Na marginesie – kalibracja „fachowca” doprowadziła do nijakości obrazu: rozjaśnienio- zamglenia, utraty kontrastu itp. , a doprowadzenie do lepszego stanu kosztowało mnie mnóstwo pracy,
zadowolony jestem średnio.
Aktualnie trudno nam znaleźć informacje o tej serii, czy to na pewno jego właściwa nazwa?
Niestety kalibracja nie przypadnie do gustu każdemu, ma ona na celu zbliżenie obrazu do referencyjnego obrazu i zamierzeń reżysera, często z dużo mniejszym kontrastem niż przy fabrycznych ustawieniach telewizora.
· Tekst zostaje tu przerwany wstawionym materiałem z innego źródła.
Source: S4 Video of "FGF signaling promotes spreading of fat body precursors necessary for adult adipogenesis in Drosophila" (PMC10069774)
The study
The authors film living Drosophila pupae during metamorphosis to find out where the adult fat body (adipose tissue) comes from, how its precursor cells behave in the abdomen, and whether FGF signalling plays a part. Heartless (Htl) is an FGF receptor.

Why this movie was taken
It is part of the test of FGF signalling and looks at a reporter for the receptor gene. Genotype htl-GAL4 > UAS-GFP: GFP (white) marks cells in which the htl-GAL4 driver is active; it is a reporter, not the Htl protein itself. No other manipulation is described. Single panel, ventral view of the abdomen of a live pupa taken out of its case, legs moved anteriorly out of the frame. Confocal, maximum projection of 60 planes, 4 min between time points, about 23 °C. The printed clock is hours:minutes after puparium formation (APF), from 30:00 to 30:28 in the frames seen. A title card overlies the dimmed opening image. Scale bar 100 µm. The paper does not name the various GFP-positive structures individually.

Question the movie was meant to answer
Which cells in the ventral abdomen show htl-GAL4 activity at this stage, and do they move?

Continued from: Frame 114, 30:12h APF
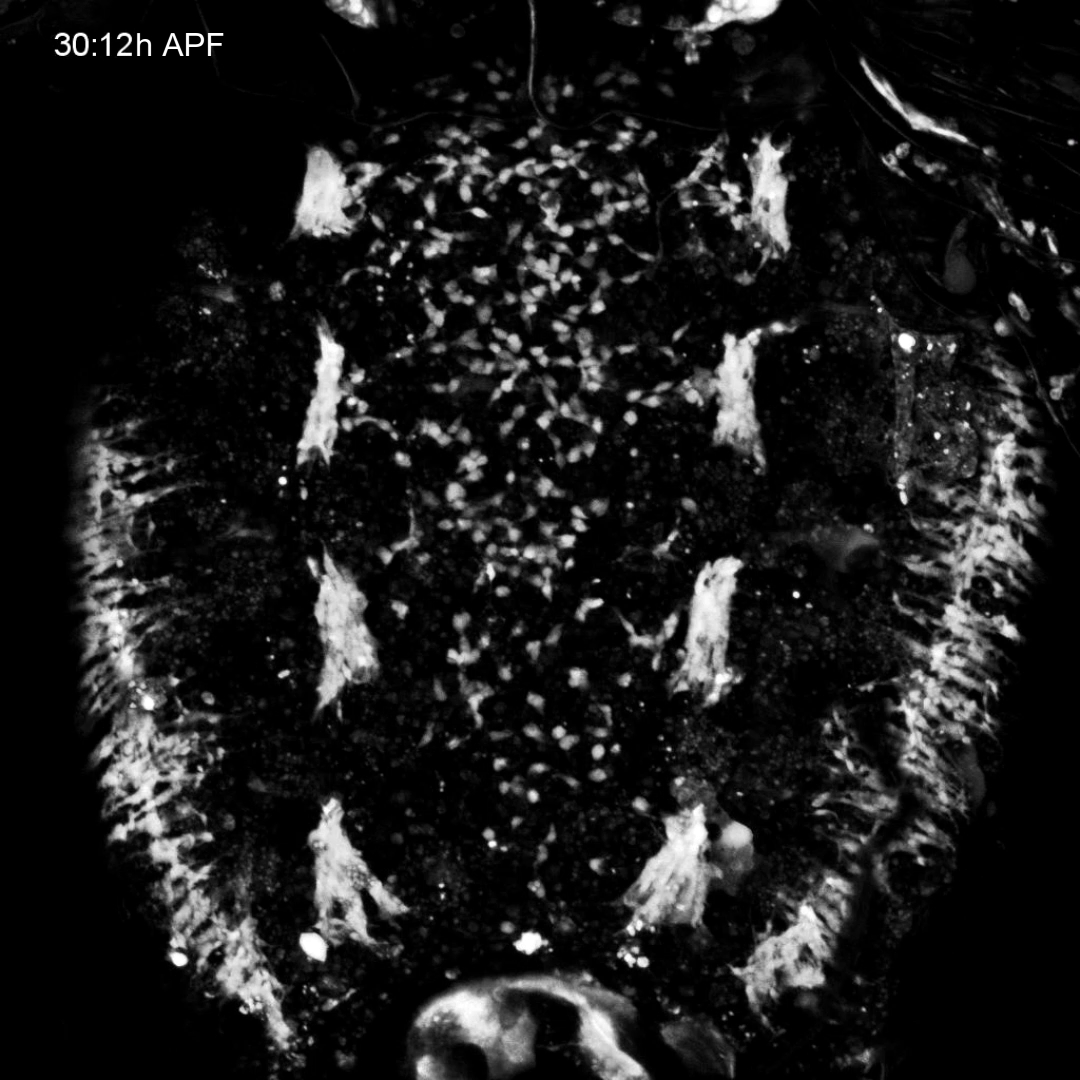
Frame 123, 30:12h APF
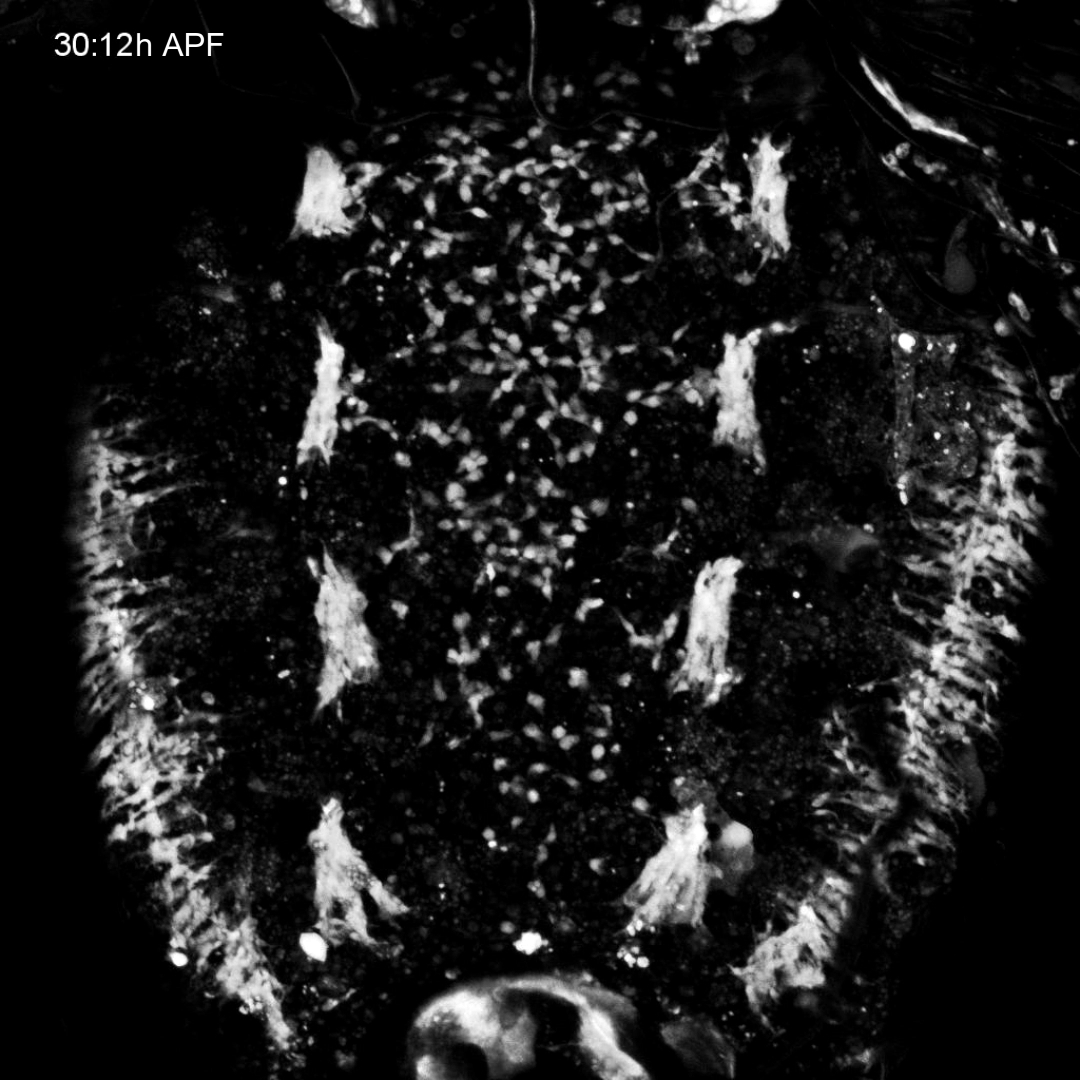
The pupa is still at 30:12, and every cell keeps its place and shape, so this interval adds nothing about migration or driver activity.

The held view does show where the separate cells meet the bands. GFP-positive cells cluster along the medial sides of the two anterior band pairs, including a short row that reaches one second-pair band, while the lateral sides are almost bare apart from a chain at that band's anterior end. If these were mainly myoblasts feeding the bands, they might be expected on both sides, though supply from the midline alone would also give this pattern. It fits equally well with a midline population that has spread outward only as far as the bands. Later frames could separate these readings if cells either merge into a band or pass beyond it; depth still prevents apparent contact from being read as fusion.

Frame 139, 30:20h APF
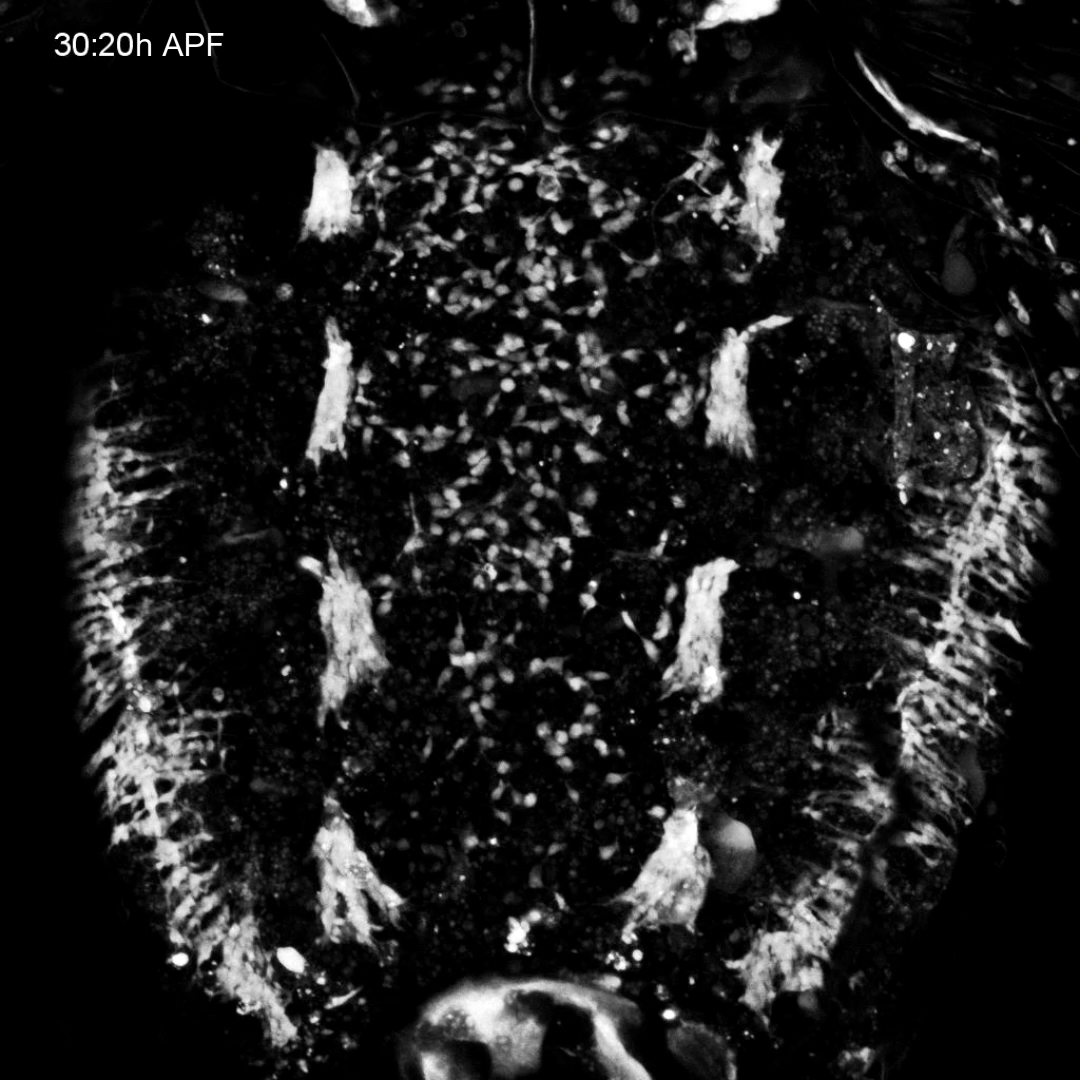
The midline cells keep crawling, and their contacts with the bands prove changeable. Cells that formed a row leading to one second-pair band bunch against its medial side by 30:16 and stay there at 30:20. Cells bridging toward the third-pair band on the same side instead become slimmer and separate. On the opposite side, where one cell lay just medial to the third-pair band through 30:16, three lie close together at 30:20; they may have crawled in or risen into view, and a division is possible but was not caught. No cell clearly merges into a band or passes beyond it, so neither myoblast fusion nor lateral spread past the bands is shown. The two branched cells still hold their stations while their processes change.

The bands go on converging at the same pace, about 10 µm more between the left and right members of the first two pairs, while bright spots between bands and lateral wall stay put. This steady approach from both sides supports narrowing of the underlying tissue. Histoblasts replace the larval epidermis during this period and the larval cells constrict and migrate, as filmed dorsally (PMC3314956); ventral histoblast nests form the ventral plates (PMC2672598). Anchored muscles are probably being carried by such remodelling, although no epidermal marker is present.

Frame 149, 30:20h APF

Przed kalibracją warto sprawdzić wrażenia z oglądania w trybie kinowym, który powinien być najbardziej wierny oryginałowi bez dodatkowej kalibracji.
Dzień dobry Panie Tomaszu,
Czy testowany TV posiada VRR i ALLM? Nie wspomniał Pan w opisie, również nie ma tego w opisie na stronie xkomu.
Ten model wspiera VRR i automatyczne włączanie trybu gry, możesz go znaleźć w ustawieniach trybów wideo.